====== Record extracts ======
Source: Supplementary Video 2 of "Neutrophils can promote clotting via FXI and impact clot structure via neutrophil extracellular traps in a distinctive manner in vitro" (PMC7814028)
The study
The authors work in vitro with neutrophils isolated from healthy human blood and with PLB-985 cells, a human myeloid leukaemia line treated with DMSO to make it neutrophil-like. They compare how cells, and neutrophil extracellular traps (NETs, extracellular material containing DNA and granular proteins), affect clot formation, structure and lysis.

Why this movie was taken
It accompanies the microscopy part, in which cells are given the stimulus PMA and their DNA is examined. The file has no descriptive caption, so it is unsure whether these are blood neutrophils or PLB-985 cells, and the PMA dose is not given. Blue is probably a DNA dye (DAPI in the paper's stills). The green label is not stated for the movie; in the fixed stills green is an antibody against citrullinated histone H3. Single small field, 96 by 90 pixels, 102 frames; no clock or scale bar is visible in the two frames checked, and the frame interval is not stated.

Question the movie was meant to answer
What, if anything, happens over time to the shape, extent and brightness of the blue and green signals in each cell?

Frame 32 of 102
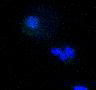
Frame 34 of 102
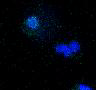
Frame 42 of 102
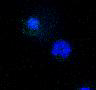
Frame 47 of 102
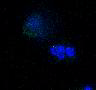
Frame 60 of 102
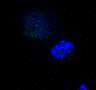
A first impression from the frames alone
The last packed chromatin holds for many frames, then gives way abruptly inside a boundary that already existed. Seen: a small round core keeps a definite edge from about 18 to 42. It is soft and dim by 44 and becomes an even disc by 55 to 60. My notes put the main loss at a single frame step (43), while the middle nucleus stays bright. The DNA does not push the outer limit outward. Known: in PMA-driven NETosis, chromatin mixes with cytoplasm after the envelope fails and before the plasma membrane ruptures. Inference: one lobe may stay sealed while the rest is already dilute, then fail like a switch, so nuclear breakdown could proceed lobe by lobe. Rivals are this lobe leaving focus, a gap between frames, or an encoder keyframe sharpening the step.

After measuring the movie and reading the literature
Last bright DNA clump partly collapses in one frame
In one cell, which from the paper is probably a neutrophil stimulated to release its DNA, the last bright clump of DNA lost over a third of its brightness between two frames and then faded slowly into an even disc, but movement out of focus or a break in the recording could explain the sudden part.

What cannot be tested comes first: there is one dispersing cell, one event, no z-stack, no envelope marker and no frame times. The one available test of a lobe simply opening into the cell went against it: the lost DNA signal did not turn up around the clump.

In this cell the right part of the nucleus fades smoothly over frames 2-20 while haze spreads, and total blue stays at about 47-48k from frame 3 to 42. The remaining left clump does not merely hold. Between about 21 and 42 it brightens by some 40% and narrows. At 43 it loses 38% of its blue in one step, about 12 times ordinary step noise, then fades with a time constant near 14 frames to an almost even disc. The step is about half of the loss. The outer outline stays put. So the step and fixed boundary are confirmed in 1 of 1 dispersing cells; the steady core and complete switch are not. Nor is the step unique: the left part also dropped by a third between frames 1 and 2, for reasons unknown.

What caused the step? Rings around the core gain a net 1.4k against 7.8k lost, and whole-cell blue falls 17.5%, beyond all 65 placebo windows. Signal left the measured plane, or the recording changed. A stage-wide refocus large enough is excluded, because the neighbour's edge stayed sharp. A move of this clump alone is not excluded. A blur reproduces the step, but similar blur also fits later steps, as true spreading would. Background colour jumps in the same frame, second of 101 steps, yet comparable jumps occur at 46, 50 and 63. A few missing frames are not excluded.

The best reading, at about even odds, is ordinary chromatin dispersal with its sudden part sharpened by local focus or recording. Chromatin filling a PMA-stimulated neutrophil before rupture, with lamin B1 tearing at one or several sites, is known (PMC6138659); fusion and swelling of nuclear parts is described from fixed cells (PMC10418979). Lobe-by-lobe timing was not found in passages read, but two key papers could not be opened. The source paper gives no live-imaging method or time course, and Figs 1, 6, S1 and S2 are stills. Video 1 offers no test. What is left as new is one clump's time course, cause undetermined.

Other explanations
1. Switch-like opening of one sealed lobe. FOR: step is local, about 12 times noise, outline fixed, neighbour not dimmed; right part fades smoothly over 2-20 while the left stays level then steps. AGAINST: 48% of the loss is gradual; the lost signal is not found in the rings and whole-cell blue falls; the core was compacting beforehand; the left part also stepped at 1→2. Envelope untested. About 0.15.
2. Local z shift of the clump alone. FOR: signal not conserved; earlier brightening and narrowing could be drift into focus. AGAINST: a 20-frame drift in and a one-frame exit; no sideways move at the step (32.5,23.1 to 32.9,23.1); it never returns; continued smoothing to an even disc. About 0.2.
3. Missing time at 43. FOR: the core step equals about 16 frames of later decay and the ring gain about 5; middle-nucleus shape overlap 0.69 lies in the lowest 10% of one-frame steps. AGAINST: the two estimates disagree; middle-nucleus displacement 2.4 px is ordinary for one frame (71% are as small; 24% at nine frames). A gap of a few frames is not excluded. About 0.1.
4. Encoder refresh or display gain as sole cause. AGAINST: haze and middle nucleus do not fall; luma and chroma of the core fall together. Under 0.05.

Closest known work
Nearest opened: PMC6138659 (passages). Same: live PMA human neutrophils, chromatin expands to the cell membrane and becomes almost uniform; lamin B1 around individual lobuli tears at one or often several sites (fixed cells). Different: in passages read, no late clump that brightens and then drops in one frame.
PMC10418979 (passages): fixed time points, PMA and A23187; parts of the nucleus fuse, then swell to fill the cell; no single-cell lobe timing found.
PMC11384698 (passages): ordered loss of nesprin-1 and LBR; lobes persist late with calpeptin; no lobe-by-lobe timing found.
PMC5423591 (passages): live PMA vs ionomycin; no lobe timing found.
PMC7502743 (opened): ordered NETosis events, reply only.
PMC7132277 and PMC2063942 could not be opened.
LEFT AS NEW: only the time course of one clump in one cell, cause undetermined.

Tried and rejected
Stage-wide refocus of the fitted size (neighbour gradient 55, predicted 18). Display gain (haze and neighbour do not fall). Sideways shift (0.4 px). Simple redistribution within the cell (net ring gain 1.4k of 7.8k lost). Release of missing DNA into the medium: the background rise is sub-level, field-wide and without a gradient from the cell. Background jump as proof of a recording break: 2nd of 101 but with counterparts elsewhere. Blur as proof of defocus: later steps fit similar blur. Repeat in Video 1: no suitable nucleus.
======
### [What needs to be done]
Each line containing "blood" belongs in the answer; pick these out of the material and copy them.

### [Finished task]
The authors work in vitro with neutrophils isolated from healthy human blood and with PLB-985 cells, a human myeloid leukaemia line treated with DMSO to make it neutrophil-like. They compare how cells, and neutrophil extracellular traps (NETs, extracellular material containing DNA and granular proteins), affect clot formation, structure and lysis.
It accompanies the microscopy part, in which cells are given the stimulus PMA and their DNA is examined. The file has no descriptive caption, so it is unsure whether these are blood neutrophils or PLB-985 cells, and the PMA dose is not given. Blue is probably a DNA dye (DAPI in the paper's stills). The green label is not stated for the movie; in the fixed stills green is an antibody against citrullinated histone H3. Single small field, 96 by 90 pixels, 102 frames; no clock or scale bar is visible in the two frames checked, and the frame interval is not stated.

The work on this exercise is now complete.